**** SOURCE RECORDS

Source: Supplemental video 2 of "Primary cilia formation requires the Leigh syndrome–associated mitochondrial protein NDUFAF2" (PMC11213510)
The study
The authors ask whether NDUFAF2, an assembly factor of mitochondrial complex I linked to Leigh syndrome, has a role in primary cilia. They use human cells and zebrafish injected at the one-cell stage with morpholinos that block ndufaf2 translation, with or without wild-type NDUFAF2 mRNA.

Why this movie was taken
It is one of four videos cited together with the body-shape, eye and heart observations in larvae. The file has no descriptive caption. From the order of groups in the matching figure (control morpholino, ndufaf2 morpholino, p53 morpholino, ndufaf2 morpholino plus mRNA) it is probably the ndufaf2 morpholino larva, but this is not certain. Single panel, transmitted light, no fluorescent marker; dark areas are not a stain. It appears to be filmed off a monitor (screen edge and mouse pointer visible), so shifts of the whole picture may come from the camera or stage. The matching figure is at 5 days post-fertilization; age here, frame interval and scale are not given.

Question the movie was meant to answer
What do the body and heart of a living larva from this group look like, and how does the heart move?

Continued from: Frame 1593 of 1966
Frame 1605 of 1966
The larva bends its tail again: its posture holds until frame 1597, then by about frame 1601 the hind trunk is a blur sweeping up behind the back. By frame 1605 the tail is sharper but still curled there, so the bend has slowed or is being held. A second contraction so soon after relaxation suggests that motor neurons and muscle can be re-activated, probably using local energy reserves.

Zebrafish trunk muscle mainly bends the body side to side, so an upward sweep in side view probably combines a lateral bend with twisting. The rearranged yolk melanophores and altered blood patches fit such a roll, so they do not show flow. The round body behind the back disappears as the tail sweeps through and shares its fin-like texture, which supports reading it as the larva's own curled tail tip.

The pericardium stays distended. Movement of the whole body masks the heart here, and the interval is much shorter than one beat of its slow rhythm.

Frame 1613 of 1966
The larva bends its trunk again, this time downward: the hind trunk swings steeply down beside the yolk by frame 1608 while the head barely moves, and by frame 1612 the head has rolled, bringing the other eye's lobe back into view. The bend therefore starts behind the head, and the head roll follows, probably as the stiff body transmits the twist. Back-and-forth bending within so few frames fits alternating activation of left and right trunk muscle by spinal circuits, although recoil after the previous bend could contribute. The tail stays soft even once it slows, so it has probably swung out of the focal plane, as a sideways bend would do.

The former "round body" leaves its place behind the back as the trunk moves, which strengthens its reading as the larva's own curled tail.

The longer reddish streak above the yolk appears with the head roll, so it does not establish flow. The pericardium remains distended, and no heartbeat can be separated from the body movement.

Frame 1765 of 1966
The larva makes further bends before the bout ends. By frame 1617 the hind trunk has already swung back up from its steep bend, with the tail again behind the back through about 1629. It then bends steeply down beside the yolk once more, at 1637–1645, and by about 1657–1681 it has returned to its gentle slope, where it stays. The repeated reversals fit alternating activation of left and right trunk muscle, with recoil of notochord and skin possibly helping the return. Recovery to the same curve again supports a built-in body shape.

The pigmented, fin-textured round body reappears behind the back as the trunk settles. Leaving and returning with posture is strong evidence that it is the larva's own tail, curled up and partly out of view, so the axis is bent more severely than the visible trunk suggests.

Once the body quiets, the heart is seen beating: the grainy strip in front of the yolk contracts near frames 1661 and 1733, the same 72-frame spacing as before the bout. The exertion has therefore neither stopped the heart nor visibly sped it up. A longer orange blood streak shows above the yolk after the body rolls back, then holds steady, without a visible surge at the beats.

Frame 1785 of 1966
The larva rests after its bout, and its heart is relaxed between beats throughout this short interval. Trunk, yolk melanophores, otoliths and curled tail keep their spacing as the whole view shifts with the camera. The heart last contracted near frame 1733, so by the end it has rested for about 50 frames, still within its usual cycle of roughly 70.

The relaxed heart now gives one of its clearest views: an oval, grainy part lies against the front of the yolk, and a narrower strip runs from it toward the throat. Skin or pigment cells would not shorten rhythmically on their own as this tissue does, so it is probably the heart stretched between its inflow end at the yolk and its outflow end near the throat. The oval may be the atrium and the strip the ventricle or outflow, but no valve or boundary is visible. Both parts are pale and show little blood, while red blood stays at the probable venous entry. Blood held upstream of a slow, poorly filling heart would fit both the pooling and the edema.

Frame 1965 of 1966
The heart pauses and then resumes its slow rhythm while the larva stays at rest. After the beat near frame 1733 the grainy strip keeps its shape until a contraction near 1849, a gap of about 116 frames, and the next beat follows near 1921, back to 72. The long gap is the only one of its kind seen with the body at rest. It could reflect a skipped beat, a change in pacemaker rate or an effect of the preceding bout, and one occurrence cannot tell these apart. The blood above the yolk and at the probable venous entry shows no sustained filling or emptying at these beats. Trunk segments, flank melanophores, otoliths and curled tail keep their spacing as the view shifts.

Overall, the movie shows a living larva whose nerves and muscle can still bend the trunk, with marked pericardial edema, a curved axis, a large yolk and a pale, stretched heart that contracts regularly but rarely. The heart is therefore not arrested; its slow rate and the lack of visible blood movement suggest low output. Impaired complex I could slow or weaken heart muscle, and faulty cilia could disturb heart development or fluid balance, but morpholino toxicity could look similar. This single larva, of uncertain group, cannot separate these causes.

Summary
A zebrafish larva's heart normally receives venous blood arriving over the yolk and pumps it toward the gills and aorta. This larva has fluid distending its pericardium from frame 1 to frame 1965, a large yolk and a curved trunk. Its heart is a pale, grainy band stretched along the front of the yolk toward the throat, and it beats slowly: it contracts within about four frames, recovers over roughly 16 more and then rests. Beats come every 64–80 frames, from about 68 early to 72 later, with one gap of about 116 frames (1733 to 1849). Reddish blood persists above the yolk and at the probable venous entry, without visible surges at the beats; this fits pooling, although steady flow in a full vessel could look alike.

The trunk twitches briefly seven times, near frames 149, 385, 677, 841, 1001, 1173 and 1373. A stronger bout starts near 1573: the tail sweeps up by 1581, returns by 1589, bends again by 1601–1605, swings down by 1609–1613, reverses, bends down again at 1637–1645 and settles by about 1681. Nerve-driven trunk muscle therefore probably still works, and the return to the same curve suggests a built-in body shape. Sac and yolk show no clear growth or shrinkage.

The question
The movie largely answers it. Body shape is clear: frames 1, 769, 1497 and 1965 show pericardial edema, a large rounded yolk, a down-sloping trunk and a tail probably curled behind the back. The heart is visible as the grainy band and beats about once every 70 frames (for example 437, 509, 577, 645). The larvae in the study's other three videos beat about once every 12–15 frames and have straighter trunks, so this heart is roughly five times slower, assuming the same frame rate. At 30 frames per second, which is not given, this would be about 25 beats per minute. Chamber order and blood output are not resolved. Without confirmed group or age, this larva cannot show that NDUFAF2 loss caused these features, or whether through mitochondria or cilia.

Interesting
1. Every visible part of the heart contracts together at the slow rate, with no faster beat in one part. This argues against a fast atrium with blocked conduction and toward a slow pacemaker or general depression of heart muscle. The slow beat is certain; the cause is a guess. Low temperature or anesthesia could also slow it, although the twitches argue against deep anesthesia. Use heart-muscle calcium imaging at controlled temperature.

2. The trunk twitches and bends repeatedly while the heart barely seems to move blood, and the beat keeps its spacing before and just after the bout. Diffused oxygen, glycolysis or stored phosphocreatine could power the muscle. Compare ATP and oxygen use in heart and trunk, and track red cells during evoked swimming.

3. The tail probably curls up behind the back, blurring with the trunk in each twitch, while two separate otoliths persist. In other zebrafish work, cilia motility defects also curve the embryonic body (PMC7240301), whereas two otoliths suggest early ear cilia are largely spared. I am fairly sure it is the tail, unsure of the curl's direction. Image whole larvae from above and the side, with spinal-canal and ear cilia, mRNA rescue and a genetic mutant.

********

• _PROBLEM_
For this exercise, retype the entire listing exactly.

• _RESPONSE TO THIS EXERCISE_
Source: Supplemental video 2 of "Primary cilia formation requires the Leigh syndrome–associated mitochondrial protein NDUFAF2" (PMC11213510)
The study
The authors ask whether NDUFAF2, an assembly factor of mitochondrial complex I linked to Leigh syndrome, has a role in primary cilia. They use human cells and zebrafish injected at the one-cell stage with morpholinos that block ndufaf2 translation, with or without wild-type NDUFAF2 mRNA.

Why this movie was taken
It is one of four videos cited together with the body-shape, eye and heart observations in larvae. The file has no descriptive caption. From the order of groups in the matching figure (control morpholino, ndufaf2 morpholino, p53 morpholino, ndufaf2 morpholino plus mRNA) it is probably the ndufaf2 morpholino larva, but this is not certain. Single panel, transmitted light, no fluorescent marker; dark areas are not a stain. It appears to be filmed off a monitor (screen edge and mouse pointer visible), so shifts of the whole picture may come from the camera or stage. The matching figure is at 5 days post-fertilization; age here, frame interval and scale are not given.

Question the movie was meant to answer
What do the body and heart of a living larva from this group look like, and how does the heart move?

Continued from: Frame 1593 of 1966
Frame 1605 of 1966
The larva bends its tail again: its posture holds until frame 1597, then by about frame 1601 the hind trunk is a blur sweeping up behind the back. By frame 1605 the tail is sharper but still curled there, so the bend has slowed or is being held. A second contraction so soon after relaxation suggests that motor neurons and muscle can be re-activated, probably using local energy reserves.

Zebrafish trunk muscle mainly bends the body side to side, so an upward sweep in side view probably combines a lateral bend with twisting. The rearranged yolk melanophores and altered blood patches fit such a roll, so they do not show flow. The round body behind the back disappears as the tail sweeps through and shares its fin-like texture, which supports reading it as the larva's own curled tail tip.

The pericardium stays distended. Movement of the whole body masks the heart here, and the interval is much shorter than one beat of its slow rhythm.

Frame 1613 of 1966
The larva bends its trunk again, this time downward: the hind trunk swings steeply down beside the yolk by frame 1608 while the head barely moves, and by frame 1612 the head has rolled, bringing the other eye's lobe back into view. The bend therefore starts behind the head, and the head roll follows, probably as the stiff body transmits the twist. Back-and-forth bending within so few frames fits alternating activation of left and right trunk muscle by spinal circuits, although recoil after the previous bend could contribute. The tail stays soft even once it slows, so it has probably swung out of the focal plane, as a sideways bend would do.

The former "round body" leaves its place behind the back as the trunk moves, which strengthens its reading as the larva's own curled tail.

The longer reddish streak above the yolk appears with the head roll, so it does not establish flow. The pericardium remains distended, and no heartbeat can be separated from the body movement.

Frame 1765 of 1966
The larva makes further bends before the bout ends. By frame 1617 the hind trunk has already swung back up from its steep bend, with the tail again behind the back through about 1629. It then bends steeply down beside the yolk once more, at 1637–1645, and by about 1657–1681 it has returned to its gentle slope, where it stays. The repeated reversals fit alternating activation of left and right trunk muscle, with recoil of notochord and skin possibly helping the return. Recovery to the same curve again supports a built-in body shape.

The pigmented, fin-textured round body reappears behind the back as the trunk settles. Leaving and returning with posture is strong evidence that it is the larva's own tail, curled up and partly out of view, so the axis is bent more severely than the visible trunk suggests.

Once the body quiets, the heart is seen beating: the grainy strip in front of the yolk contracts near frames 1661 and 1733, the same 72-frame spacing as before the bout. The exertion has therefore neither stopped the heart nor visibly sped it up. A longer orange blood streak shows above the yolk after the body rolls back, then holds steady, without a visible surge at the beats.

Frame 1785 of 1966
The larva rests after its bout, and its heart is relaxed between beats throughout this short interval. Trunk, yolk melanophores, otoliths and curled tail keep their spacing as the whole view shifts with the camera. The heart last contracted near frame 1733, so by the end it has rested for about 50 frames, still within its usual cycle of roughly 70.

The relaxed heart now gives one of its clearest views: an oval, grainy part lies against the front of the yolk, and a narrower strip runs from it toward the throat. Skin or pigment cells would not shorten rhythmically on their own as this tissue does, so it is probably the heart stretched between its inflow end at the yolk and its outflow end near the throat. The oval may be the atrium and the strip the ventricle or outflow, but no valve or boundary is visible. Both parts are pale and show little blood, while red blood stays at the probable venous entry. Blood held upstream of a slow, poorly filling heart would fit both the pooling and the edema.

Frame 1965 of 1966
The heart pauses and then resumes its slow rhythm while the larva stays at rest. After the beat near frame 1733 the grainy strip keeps its shape until a contraction near 1849, a gap of about 116 frames, and the next beat follows near 1921, back to 72. The long gap is the only one of its kind seen with the body at rest. It could reflect a skipped beat, a change in pacemaker rate or an effect of the preceding bout, and one occurrence cannot tell these apart. The blood above the yolk and at the probable venous entry shows no sustained filling or emptying at these beats. Trunk segments, flank melanophores, otoliths and curled tail keep their spacing as the view shifts.

Overall, the movie shows a living larva whose nerves and muscle can still bend the trunk, with marked pericardial edema, a curved axis, a large yolk and a pale, stretched heart that contracts regularly but rarely. The heart is therefore not arrested; its slow rate and the lack of visible blood movement suggest low output. Impaired complex I could slow or weaken heart muscle, and faulty cilia could disturb heart development or fluid balance, but morpholino toxicity could look similar. This single larva, of uncertain group, cannot separate these causes.

Summary
A zebrafish larva's heart normally receives venous blood arriving over the yolk and pumps it toward the gills and aorta. This larva has fluid distending its pericardium from frame 1 to frame 1965, a large yolk and a curved trunk. Its heart is a pale, grainy band stretched along the front of the yolk toward the throat, and it beats slowly: it contracts within about four frames, recovers over roughly 16 more and then rests. Beats come every 64–80 frames, from about 68 early to 72 later, with one gap of about 116 frames (1733 to 1849). Reddish blood persists above the yolk and at the probable venous entry, without visible surges at the beats; this fits pooling, although steady flow in a full vessel could look alike.

The trunk twitches briefly seven times, near frames 149, 385, 677, 841, 1001, 1173 and 1373. A stronger bout starts near 1573: the tail sweeps up by 1581, returns by 1589, bends again by 1601–1605, swings down by 1609–1613, reverses, bends down again at 1637–1645 and settles by about 1681. Nerve-driven trunk muscle therefore probably still works, and the return to the same curve suggests a built-in body shape. Sac and yolk show no clear growth or shrinkage.

The question
The movie largely answers it. Body shape is clear: frames 1, 769, 1497 and 1965 show pericardial edema, a large rounded yolk, a down-sloping trunk and a tail probably curled behind the back. The heart is visible as the grainy band and beats about once every 70 frames (for example 437, 509, 577, 645). The larvae in the study's other three videos beat about once every 12–15 frames and have straighter trunks, so this heart is roughly five times slower, assuming the same frame rate. At 30 frames per second, which is not given, this would be about 25 beats per minute. Chamber order and blood output are not resolved. Without confirmed group or age, this larva cannot show that NDUFAF2 loss caused these features, or whether through mitochondria or cilia.

Interesting
1. Every visible part of the heart contracts together at the slow rate, with no faster beat in one part. This argues against a fast atrium with blocked conduction and toward a slow pacemaker or general depression of heart muscle. The slow beat is certain; the cause is a guess. Low temperature or anesthesia could also slow it, although the twitches argue against deep anesthesia. Use heart-muscle calcium imaging at controlled temperature.

2. The trunk twitches and bends repeatedly while the heart barely seems to move blood, and the beat keeps its spacing before and just after the bout. Diffused oxygen, glycolysis or stored phosphocreatine could power the muscle. Compare ATP and oxygen use in heart and trunk, and track red cells during evoked swimming.

3. The tail probably curls up behind the back, blurring with the trunk in each twitch, while two separate otoliths persist. In other zebrafish work, cilia motility defects also curve the embryonic body (PMC7240301), whereas two otoliths suggest early ear cilia are largely spared. I am fairly sure it is the tail, unsure of the curl's direction. Image whole larvae from above and the side, with spinal-canal and ear cilia, mRNA rescue and a genetic mutant.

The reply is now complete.